The OIG's April 2018 Work Plan update added six new items to its active list of scheduled audits, inspections, and evaluations. The OIG indicates its intention to review beneficiary access to drugs under Part D, as well as CMS's implementation efforts to improve its monitoring, tracking, and collecting of overpayment recoveries. Building on Work Plan audits from several years ago, the OIG will review the flow and utilization of federal matching funds for Medicaid nursing home supplemental payments and related intergovernmental transfers. In addition, the OIG proposes to audit both the Head Start Program and the Refugee Resettlement Program and, based on congressional request, to review HHS email policies. The updates are summarized below and listed in the accompanying table.
The OIG Office of Evaluations and Inspections (OEI) will conduct its annual review of Medicare Part D plan formularies to ensure these plans include the drugs most commonly used by dual eligible beneficiaries. This will be the eighth such annual report produced since its mandate by the Affordable Care Act. Past reports have consistently indicated a high rate of inclusion by plans of the top drugs most commonly used. Last year's report also found that the percentage of drugs to which plan formularies applied utilization management tools (i.e., prior authorization, quantity limit, step therapy) remained the same year over year at an average of 28 percent.
When the OIG identifies overpayments in its audit reports, it is up to CMS to actually collect those overpayments. The OIG identified concerns with CMS's efforts to collect these overpayments in a 2012 report entitled "Obstacles to Collection of Millions in Medicare Overpayments." (A-04-10-03059) The Office of Audit Services (OAS) will examine CMS's overpayment collection efforts in relation to OIG audit reports issued from October 1, 2014 to December 31, 2016. The OIG's audit reports during that time period recommended the recovery of $648 million in overpayments. CMS agreed to collect approximately $566 million of the overpayments identified by OIG. The OIG now plans to assess how successful CMS has been in collecting those overpayments. The OIG also intends to evaluate the extent to which CMS has implemented the process changes recommended by the OIG in its 2012 audit report.
With respect to Medicaid supplemental payments to nursing homes, the OAS will revisit an issue the OIG has examined before: intergovernmental fund transfers between state and local governments. Such mechanisms form much of the basis for matching federal payments that permit certain states to pay nursing homes the difference between Medicare and Medicaid rates for services provided to Medicaid residents. In the past, the OIG found some state and local governments used matching federal funds in contravention of their shared cost responsibility, with minimal additional payments going to the nursing homes or no additional services provided to their residents. (See OIG Report A-10-00-00011 and A-05-00-00056.) The OIG will examine the flow and utilization of funds in this program. Providers may be interested in how the findings (expected next year) may impact the supplemental payment program in terms of recent state efforts to move to managed care and other value-based Medicaid payment systems.

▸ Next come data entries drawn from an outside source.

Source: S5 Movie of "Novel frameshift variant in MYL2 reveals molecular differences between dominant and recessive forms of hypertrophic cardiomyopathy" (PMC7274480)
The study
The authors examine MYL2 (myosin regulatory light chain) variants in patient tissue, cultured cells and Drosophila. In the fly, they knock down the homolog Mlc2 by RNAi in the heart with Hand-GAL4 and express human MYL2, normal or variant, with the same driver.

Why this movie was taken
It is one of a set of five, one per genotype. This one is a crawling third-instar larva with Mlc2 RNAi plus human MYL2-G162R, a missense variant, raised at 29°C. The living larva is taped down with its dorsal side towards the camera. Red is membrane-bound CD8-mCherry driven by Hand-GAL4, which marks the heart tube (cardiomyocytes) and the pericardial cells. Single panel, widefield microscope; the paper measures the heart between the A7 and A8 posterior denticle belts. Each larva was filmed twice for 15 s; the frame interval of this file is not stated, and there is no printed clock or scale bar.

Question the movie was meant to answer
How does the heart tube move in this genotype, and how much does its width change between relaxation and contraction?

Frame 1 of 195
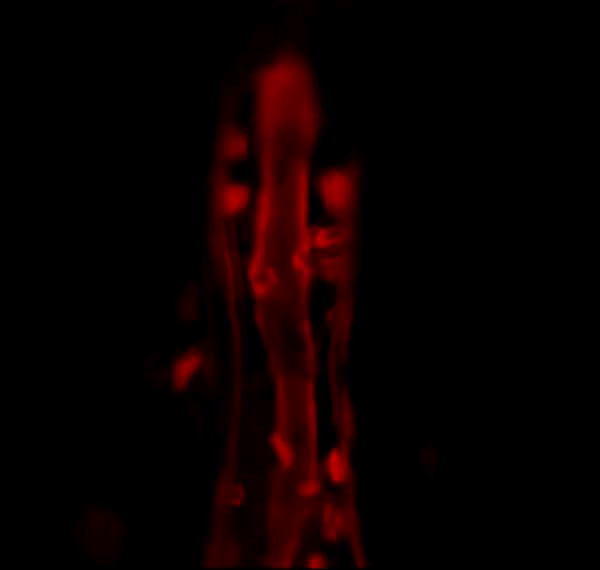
The larval heart is a muscular tube under the dorsal midline, made of two rows of cardiomyocytes enclosing a lumen. In flies generally, its beat is myogenic: haemolymph enters through slit-like ostia during relaxation, then contraction of the wall drives it forward into the aorta. Alary muscles suspend the tube, and nephrocyte-like pericardial cells beside it filter haemolymph.

Each stroke depends on myosin, whose lever arm is braced by the regulatory light chain. Here the fly light chain, Mlc2, is knocked down in the heart and human MYL2-G162R is supplied instead, so the wall's movement tests how well the variant supports contraction and relaxation. Any remaining Mlc2 would also contribute.

At this moment CD8-mCherry marks the cardiomyocyte membranes as two separate edges with a dimmer interior, so the lumen is not squeezed shut. That alone does not say whether the heart is filling or contracting: a working tube keeps some lumen in systole, and one frame cannot fix the phase. Paired thickenings facing each other across the tube are probably ostial cells; larvae have three such pairs, which divide the heart into four chambers (PMC3003684). Rounded pericardial cells flank the heart, and the thin lateral strands may be edges of the pericardial tissue or its suspension. The tube ends broadly and bluntly at one end, probably the caudal chamber, and lies out of focus there, so its width is less reliable.

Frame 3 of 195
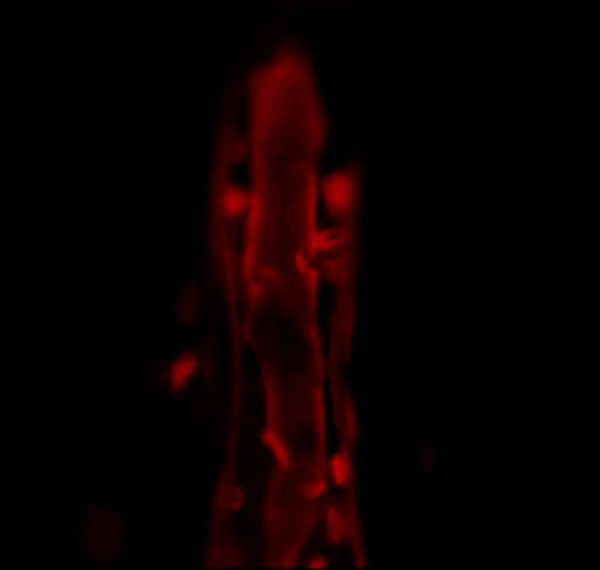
The heart is relaxing and filling. Both rows of cardiomyocytes move apart along the visible tube, widening it by about 45% between the blunt end and the first ostial pair and by about 60% between the two ostial pairs. Frame 2 only repeats the image of frame 1, so the file shows this expansion as a single jump. The pericardial cells beside it barely move, so this is the wall expanding rather than the larva shifting. Frame 1 therefore caught a contracted heart.

Underneath, calcium is probably being pumped back into the sarcoplasmic reticulum and myosin heads are releasing actin, letting the stretched suspension and matrix pull the wall outward. Myosin in this genotype clearly lets go enough to permit substantial relaxation, though one expansion says nothing about its normality.

The ostial cells change shape as the wall spreads: the compact pair becomes separated, inward-pointing lips, with a dark cleft on one side. This fits inflow valves opening to admit haemolymph, although the fluid itself is unlabelled.

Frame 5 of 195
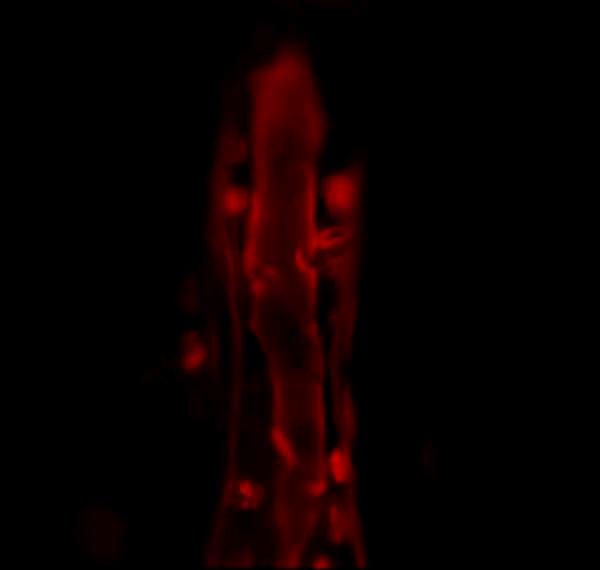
The heart has contracted and largely reopened. By frame 4 both cardiomyocyte rows have moved inward, narrowing the tube by about 35% between the blunt end and the first ostial pair and by about 40% between the two pairs. By frame 5 the first stretch is back almost to its earlier width. Probably calcium entered the cytoplasm, myosin heads pulled on actin, and then calcium removal let the elastic suspension reopen the tube. This myosin pool, G162R plus any residual Mlc2, can therefore both shorten the wall and let go.

The ostial lips bunch together as the wall closes and separate again as it reopens, as expected of inflow valves that close during ejection, though flow itself is unseen.

Recovery is uneven: the segment between the ostial pairs has regained only about 60% of its excursion at frame 5. It may simply relax slightly later than the stretch nearer the blunt end. The outlying pericardial cells also stay displaced toward the heart, so larval movement or tilt may contribute. With only one contracted frame, neither peak narrowing nor stroke speed can be judged.

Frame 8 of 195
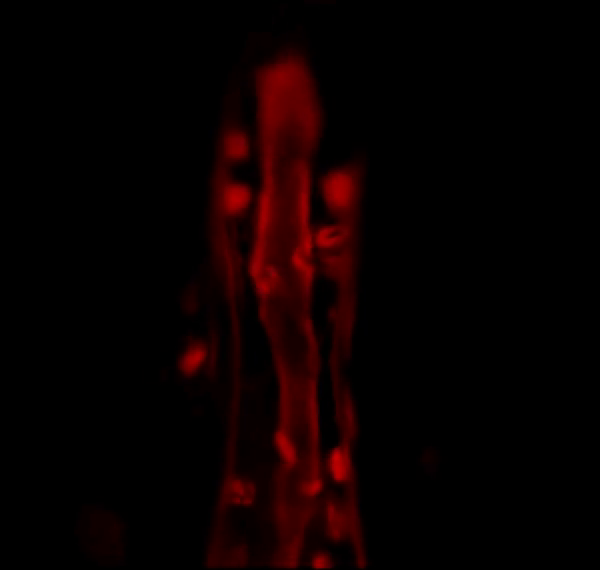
The heart holds its filled state, then goes through another systole. The cardiomyocyte rows stay apart through frame 6 and move inward together by frame 7, narrowing the tube by about a quarter. The wall goes on closing into frame 8, when it is about 30% narrower than at frame 6 on the blunt-end side of the first ostial pair and nearly 40% narrower between the two pairs. Narrowing therefore takes longer than one frame interval, probably because calcium keeps actin open to myosin binding throughout.

The ostial lips already look more folded in frame 6, before the tube narrows, and bunch in frame 7. This hints that the valves close ahead of ejection. By frame 8 they look rounder and looser and the blurred blunt end is slightly wider, perhaps the start of relaxation there while the segment between the ostial pairs is at its narrowest.

The pericardial cells barely shift sideways while a gap opens beside the retracting wall, confirming contraction. Narrow states at frames 1, 4 and 7–8 suggest roughly three frames per beat, or near 4 Hz if the file spans 15 s, so the true extremes may be missed.

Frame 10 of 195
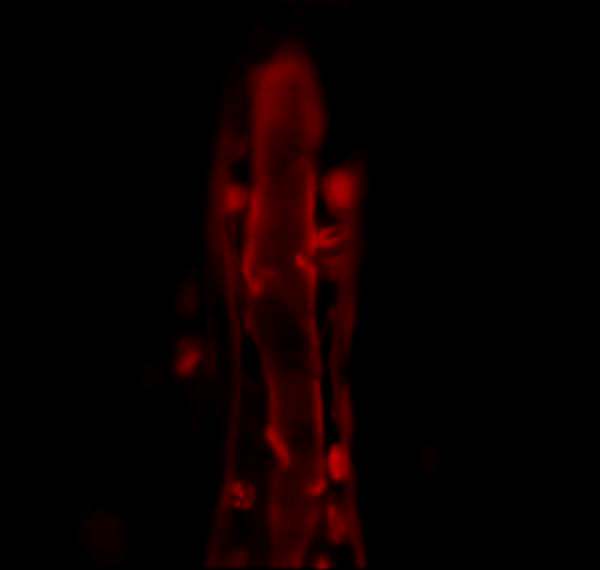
The heart relaxes quickly. Between frames 8 and 9 the cardiomyocyte rows spring apart, widening the tube by about half between the blunt end and the first ostial pair and by about two thirds between the two pairs. Nearly the whole expansion thus fits within one frame interval. Probably calcium has fallen, myosin has released actin, and elastic recoil has opened the wall while haemolymph enters.

The segment between the ostial pairs opens at least as much in proportion as the rest, so its incomplete recovery at frame 5 was not a fixed local stiffness. The ostial lips unfold from rounded bunches into slanting inward flaps.

Frame 10 shows a filled heart again, with the lips slightly shorter, but it does not show that the heart pauses in diastole. The file holds the image of frame 10 in place of missing ones, and the beat's timing fits better if that image belongs to the next filling, with one systole passing unseen.

The wall closes the gap to neighbouring pericardial cells; one cell fades almost completely, probably tilted or pushed out of focus.

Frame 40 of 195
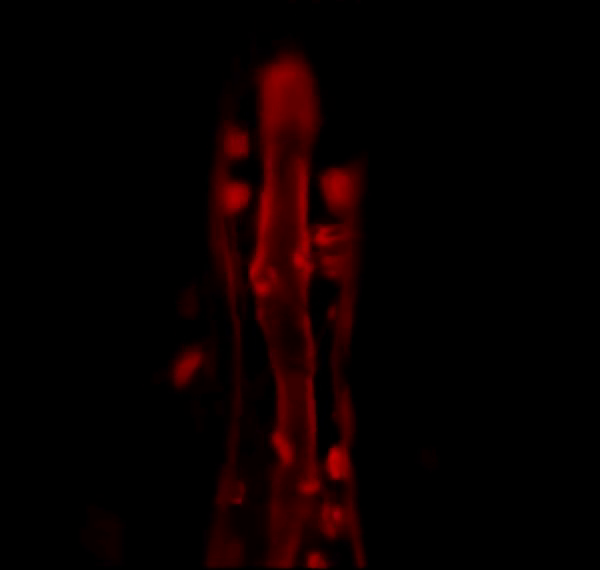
The heart keeps beating between much the same filled and contracted states, with no sign of lasting dilation or weakening. In frame 34 the cardiomyocyte rows stand about as far apart as in frame 10, while by frame 40 the tube is about a third narrower toward the blunt end and about 40% narrower between the ostial pairs. Narrow states at 32, 35, 38 and 40 fit roughly three frames per beat. Their differing depth (40 narrowest, 35 shallower) probably reflects where each frame falls in a fast stroke.

The segments do not reopen together. At 33 and 39 the stretch between the blunt end and the first ostial pair is already more than half reopened, while the segment between the pairs is still close to its narrowest. Relaxation therefore reaches that segment later, as frame 5 hinted, although both narrow together. In other larvae the beat usually travels as a wave from the caudal end (PMC3003684), so a small conduction delay could contribute.

Actomyosin carrying G162R, with any residual Mlc2, thus still supports repeated shortening and release. The ostial lips extend inward as the wall opens (33, 39) and are compact in 37, before the next narrowing, supporting valve closure ahead of ejection. The fading pericardial cell returns at 38 and 40 and dims at 34 and 39, so the beat itself probably moves it through focus.

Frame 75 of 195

The OAS also plans to review select grantees of Head Start program grant funds. Grantees are assessed by the Administration for Children and Families (ACF) and must "recompete" for funding renewal if the ACF has determined their program services do not meet certain quality standards designed to promote school readiness in children from low-income families. Because prior OIG reviews found the ACF reselected many of these grantees when they faced no other applicants in the recompetition process, the OAS will review a select number of these sole applicant grantees to determine their compliance with grant program requirements for health, safety, and financial management.

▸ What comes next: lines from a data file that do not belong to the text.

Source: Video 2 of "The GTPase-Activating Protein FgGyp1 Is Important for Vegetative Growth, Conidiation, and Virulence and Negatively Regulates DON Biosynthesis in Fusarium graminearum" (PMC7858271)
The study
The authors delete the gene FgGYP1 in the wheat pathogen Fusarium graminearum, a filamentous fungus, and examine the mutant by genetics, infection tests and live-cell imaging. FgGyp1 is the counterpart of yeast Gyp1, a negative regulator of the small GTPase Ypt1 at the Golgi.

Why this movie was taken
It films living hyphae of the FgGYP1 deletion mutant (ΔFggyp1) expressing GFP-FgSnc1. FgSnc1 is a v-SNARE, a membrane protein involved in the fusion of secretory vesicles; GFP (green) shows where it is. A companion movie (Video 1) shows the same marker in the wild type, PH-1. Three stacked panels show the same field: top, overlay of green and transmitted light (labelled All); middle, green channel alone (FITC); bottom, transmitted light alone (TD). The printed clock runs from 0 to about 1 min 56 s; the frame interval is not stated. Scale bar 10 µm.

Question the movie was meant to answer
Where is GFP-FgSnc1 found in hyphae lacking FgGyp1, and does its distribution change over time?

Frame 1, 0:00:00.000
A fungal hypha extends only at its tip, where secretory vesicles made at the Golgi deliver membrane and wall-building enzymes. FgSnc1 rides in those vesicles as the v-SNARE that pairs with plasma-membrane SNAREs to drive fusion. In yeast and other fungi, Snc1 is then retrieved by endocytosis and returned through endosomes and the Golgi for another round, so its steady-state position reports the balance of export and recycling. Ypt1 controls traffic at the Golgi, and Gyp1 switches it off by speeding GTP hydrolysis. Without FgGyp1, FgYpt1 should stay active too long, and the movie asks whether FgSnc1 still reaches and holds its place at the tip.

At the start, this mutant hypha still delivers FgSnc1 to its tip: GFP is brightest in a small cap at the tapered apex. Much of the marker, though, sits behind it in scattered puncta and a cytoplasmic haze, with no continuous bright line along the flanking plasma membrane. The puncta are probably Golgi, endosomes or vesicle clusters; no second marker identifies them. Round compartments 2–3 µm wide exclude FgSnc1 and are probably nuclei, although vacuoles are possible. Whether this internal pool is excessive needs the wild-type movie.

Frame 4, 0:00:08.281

The OIG is also reviewing the sufficiency of systematic controls within HHS and all its divisions for restrictions on the use of personal email accounts to conduct official government business and to ensure appropriate email preservation in accordance with federal laws and regulations. This review was prompted by a congressional request to HHS regarding personal email usage.

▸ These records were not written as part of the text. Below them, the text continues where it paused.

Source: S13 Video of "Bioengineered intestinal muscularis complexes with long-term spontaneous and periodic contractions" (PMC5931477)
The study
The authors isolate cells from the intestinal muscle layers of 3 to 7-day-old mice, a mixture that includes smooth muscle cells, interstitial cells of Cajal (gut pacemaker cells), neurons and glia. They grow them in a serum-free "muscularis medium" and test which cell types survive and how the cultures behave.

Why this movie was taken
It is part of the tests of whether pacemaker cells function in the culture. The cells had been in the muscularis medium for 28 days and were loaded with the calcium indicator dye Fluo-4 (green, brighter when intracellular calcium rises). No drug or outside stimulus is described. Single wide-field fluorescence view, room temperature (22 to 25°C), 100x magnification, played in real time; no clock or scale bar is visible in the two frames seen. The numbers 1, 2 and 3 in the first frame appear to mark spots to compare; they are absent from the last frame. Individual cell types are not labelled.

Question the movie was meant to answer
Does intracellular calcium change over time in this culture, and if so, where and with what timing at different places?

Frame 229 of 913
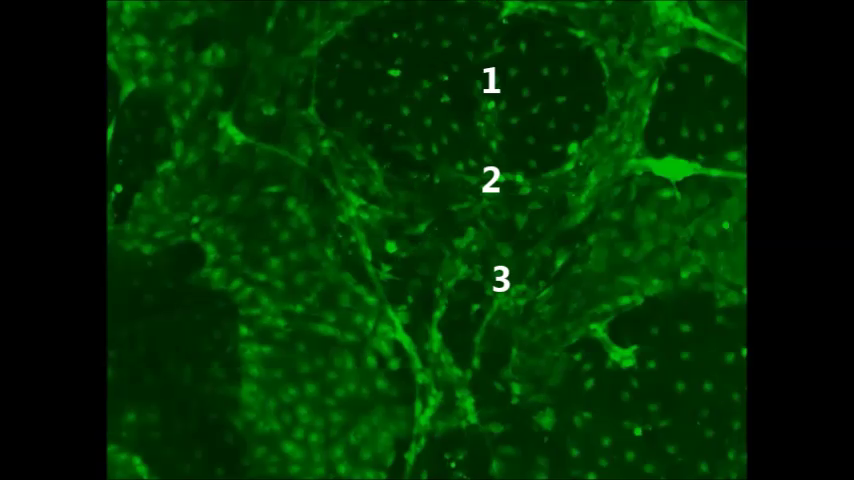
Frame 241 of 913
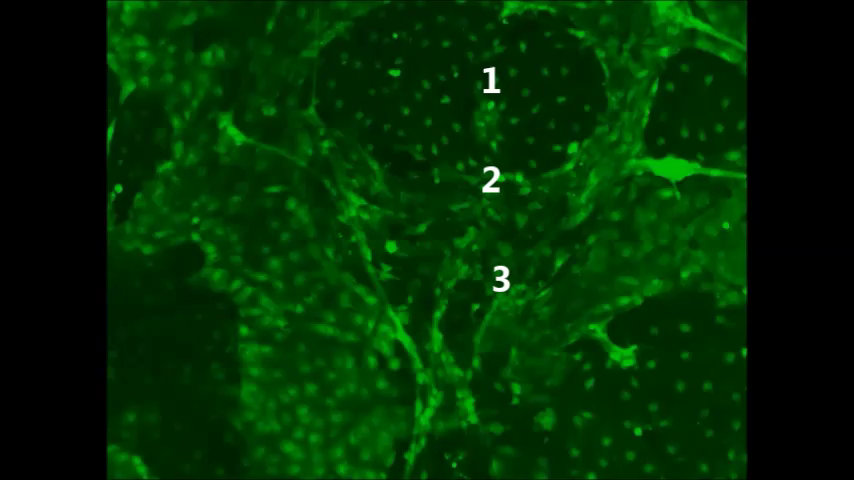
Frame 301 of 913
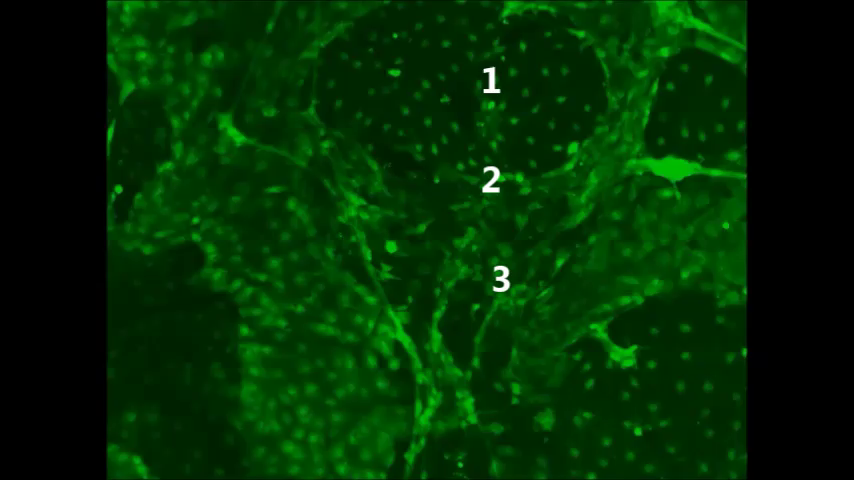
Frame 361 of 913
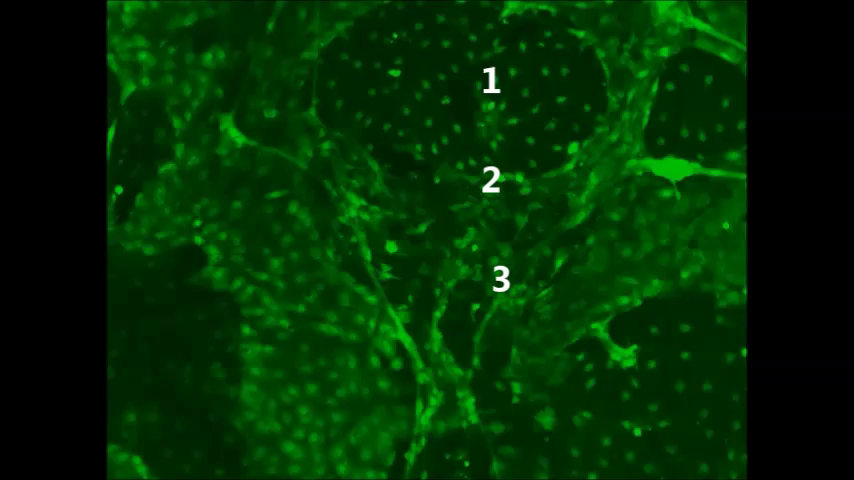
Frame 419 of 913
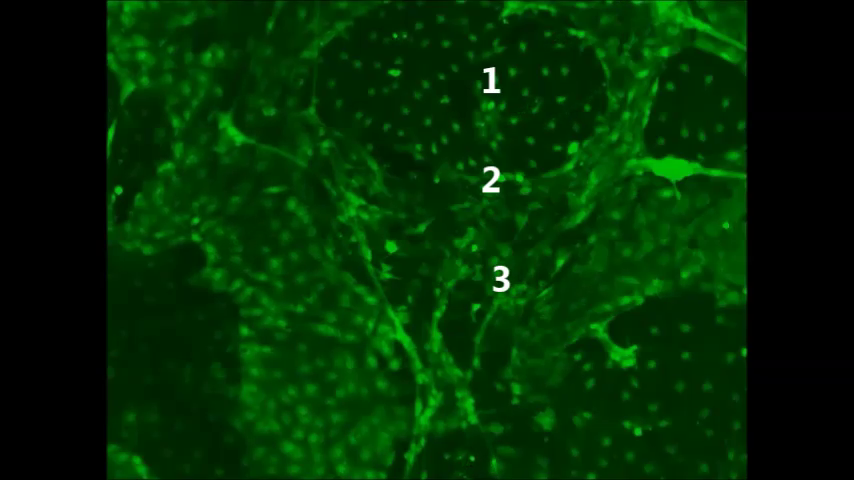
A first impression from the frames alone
More and more single cells brighten and stay bright exactly along the calcium pathway. Seen: few distinct angular cells stand out here in frame 1; some are clear by about 209, another beside digit 3 by about 417, and many by 756 to 913, while the sparse patch cells fade. Brightening is cell by cell, so bleaching or a global exposure change does not explain it. It grows over the same period in which the leader fades and delays change. Inference: a cell type with stellate shape, perhaps interstitial cells, glia or macrophages, may be accumulating resting calcium, possibly through light or dye stress; rising calcium could close gap junctions and slow conduction. Dye uptake, compartmentation or rounding into focus remain alternatives.

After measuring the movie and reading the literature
Gut cells flare one by one during filming
In a calcium-dye movie of cultured gut muscle-layer cells, 131 of 472 bright spots (cells) brighten slowly, each on its own schedule, mostly early in the recording and over much of the field rather than only along the calcium pathway; the other calcium movie shows the same in 151 of 474, and a reaction to the imaging light is the likeliest but untested cause.

In 131 of 472 detected spots in S13, taken as cells, Fluo-4 signal rises slowly by more than 25%. The decisive tests of cause (light dose, lamp-on time, a second dye, stains) cannot be run on these files, and the one indirect dose test, earlier response near the frame centre, came out against light in S13 (rho=-0.45).

The rises are real. Cells between sites 2 and 3 show smooth S-shaped increases over flat background. Above-background light about doubles while blob width is 0.92x, so refocusing is a poor explanation. Excluding the moving upper left leaves 121 of 400. Bright reference objects change by about 6% early and then little.

The framing fails. Only 19 risers lie in the pathway, 33% of its spots against 27% elsewhere (p=0.34); 48 of 62 rise in the flat patch at site 1. Patch cells rise first (median half-rise frames 163-294) and then fall; path cells rise later (559) and are still bright when the movie ends. 'Some fade while others brighten' is one rise and fall seen at different phases. Whether path cells stay bright is unknown.

The effect recurs in S12, the only other Fluo-4 movie (151 of 474), and in GFP movie S3 appears in 1 of 2,527 spots. S3 differs in magnification, sampling and perhaps light dose.

My check corrected one argument. Run backwards, the detector finds 100 and 152 risers, so a count of rises versus falls proves nothing. Timing does: in S13, 84 spots rise and 4 fall in the first 100 frames, against 8 and 55 over frames 701-801; S12 goes from 96 and 1 to 1 and 57. Something starts near the beginning of each recording. Light acting on dye-loaded cells is my leading inference (about 50%); dye chemistry without calcium (22%) and handling before filming (18%) fit much of the same data. Cell-autonomous response is supported only in the site-1 patch; the path test was underpowered, and slow spread between regions is not excluded.

The proposed chain from pathway calcium to slower conduction is not supported: the lag peaked at the beat at frame 443, with 3 of 19 path risers half-risen. Lags are coarse because of compression. The leading beat does weaken.

The paper does not report the rises: Fig 4E shows three spots for six seconds, Fig 4D one S12 trace, and its code seeks beat frequency. The nearest opened paper, PMC11567556, already describes light-driven calcium rise as part of phototoxicity. What is new is the case and the counts: a caution, not a discovery.

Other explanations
1. Dye photochemistry or redistribution without a calcium change: about 22%. For: single-wavelength dye; width falls slightly (0.92x). Against: S-shaped rise and decay, very different latency between cells.
2. Handling, temperature or medium change just before recording: about 18%. For: explains the time-locking equally well and does not need a bright-centre pattern. Against: nothing direct; timing is not reported.
3. Spontaneous slow calcium signalling unrelated to filming: about 7%. For: time-reversed counts are similar (131 versus 100; 151 versus 152), so rises are not one-way. Against: a steady process should not give 84 rises to 4 falls at the start and 8 to 55 later, nor the same order in a second movie.
4. Focus, drift, exposure or bleaching artefact: about 3%. Against: doubled aperture intensity with flat background, sub-pixel drift at the path, near-constant bright debris and cell bodies after the first frames, 121 of 400 still rise without the moving upper left. Note: bright reference objects do rise about 6% in the first 50 frames (140 to 148, 176 to 186, 177 to 187), so a small early global change exists. Sharpness changes up to 1.69x in the upper left. Bleaching probably contributes to late falls.
5. The first reader's chain (rising pathway calcium closes gap junctions and slows conduction): not supported by timing, since the lag was maximal when 3 of 19 path risers were half-risen. Junctions were not measured. Most non-path risers (101 of 112) had half-risen by then, so a shared cause for weakening and rises is open.

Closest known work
Nearest opened: PMC11567556, phototoxicity when imaging intestinal organoids; states that excitation of fluorescent molecules makes reactive oxygen species, with membrane damage due to spontaneous increase of intracellular Ca2+. Same: kind of effect. Differs: gene expression in organoids; no 'calcium' or 'GCaMP' data found in its text. It cites Knight et al. 2003, 'Live cell imaging using confocal microscopy induces intracellular calcium transients and cell death', by title closer still but not opened, and Lavi et al. 2003 (visible light raises calcium in cardiac cells; not opened).
PMC2324058 (opened): brief femtosecond laser exposure evokes calcium oscillations or waves in Fluo-3-loaded cells; targeted pulses, not imaging light.
PMC26868 (Hockberger 1999): tried, not in the collection.
PMC5290324 (abstract): light lowers calcium in arteriolar smooth muscle, opposite sign. PMC4653679 (abstract): serum-induced oscillations in mesothelial cells.
Left as new: only this preparation, the per-cell counts and the regional difference in latency in one movie. The ten searches were limited to open-access titles and abstracts.

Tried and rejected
Pathway enrichment: rejected, 19 of 57 versus 27%, p=0.34.
Rises-versus-falls count as one-way evidence: withdrawn after the time-reversal test, 131 forward/100 reversed and 151/152.
Centre-bright illumination: wrong sign in S13, weak in S12.
Spatial spread: none seen in the site-1 patch with adequate power; path and lower-right tests underpowered. Field-wide Moran 0.23 (S13) and 0.21 (S12), p<0.001, show real spatial structure at larger scale, which in S13 matches region differences; a slow field-wide spread between regions is not excluded.
Starting brightness as predictor of latency: rho 0.03.
Sigmoid fits in a check gave some unphysical half-times; half-rise crossing used instead. Spots were detected on brightest-period images, which favours cells that brighten at some time; fractions are therefore of detected spots.

Finally, the OAS will review whether assistance payments to refugees made pursuant to federal refugee cash and medical assistance grants to states were appropriately made in accordance with federal guidelines. In 2015, the HHS Office of Refugee Resettlement issued $286 million in grants to states for the Refugee Resettlement Program (RRP). The RRP reimburses states for costs incurred when aiding refugees for a limited number of months and only after refugees have failed to qualify for benefits under other existing state and federal assistance programs. The OIG's review will determine if states followed eligibility requirements for resettlement and economic assistance.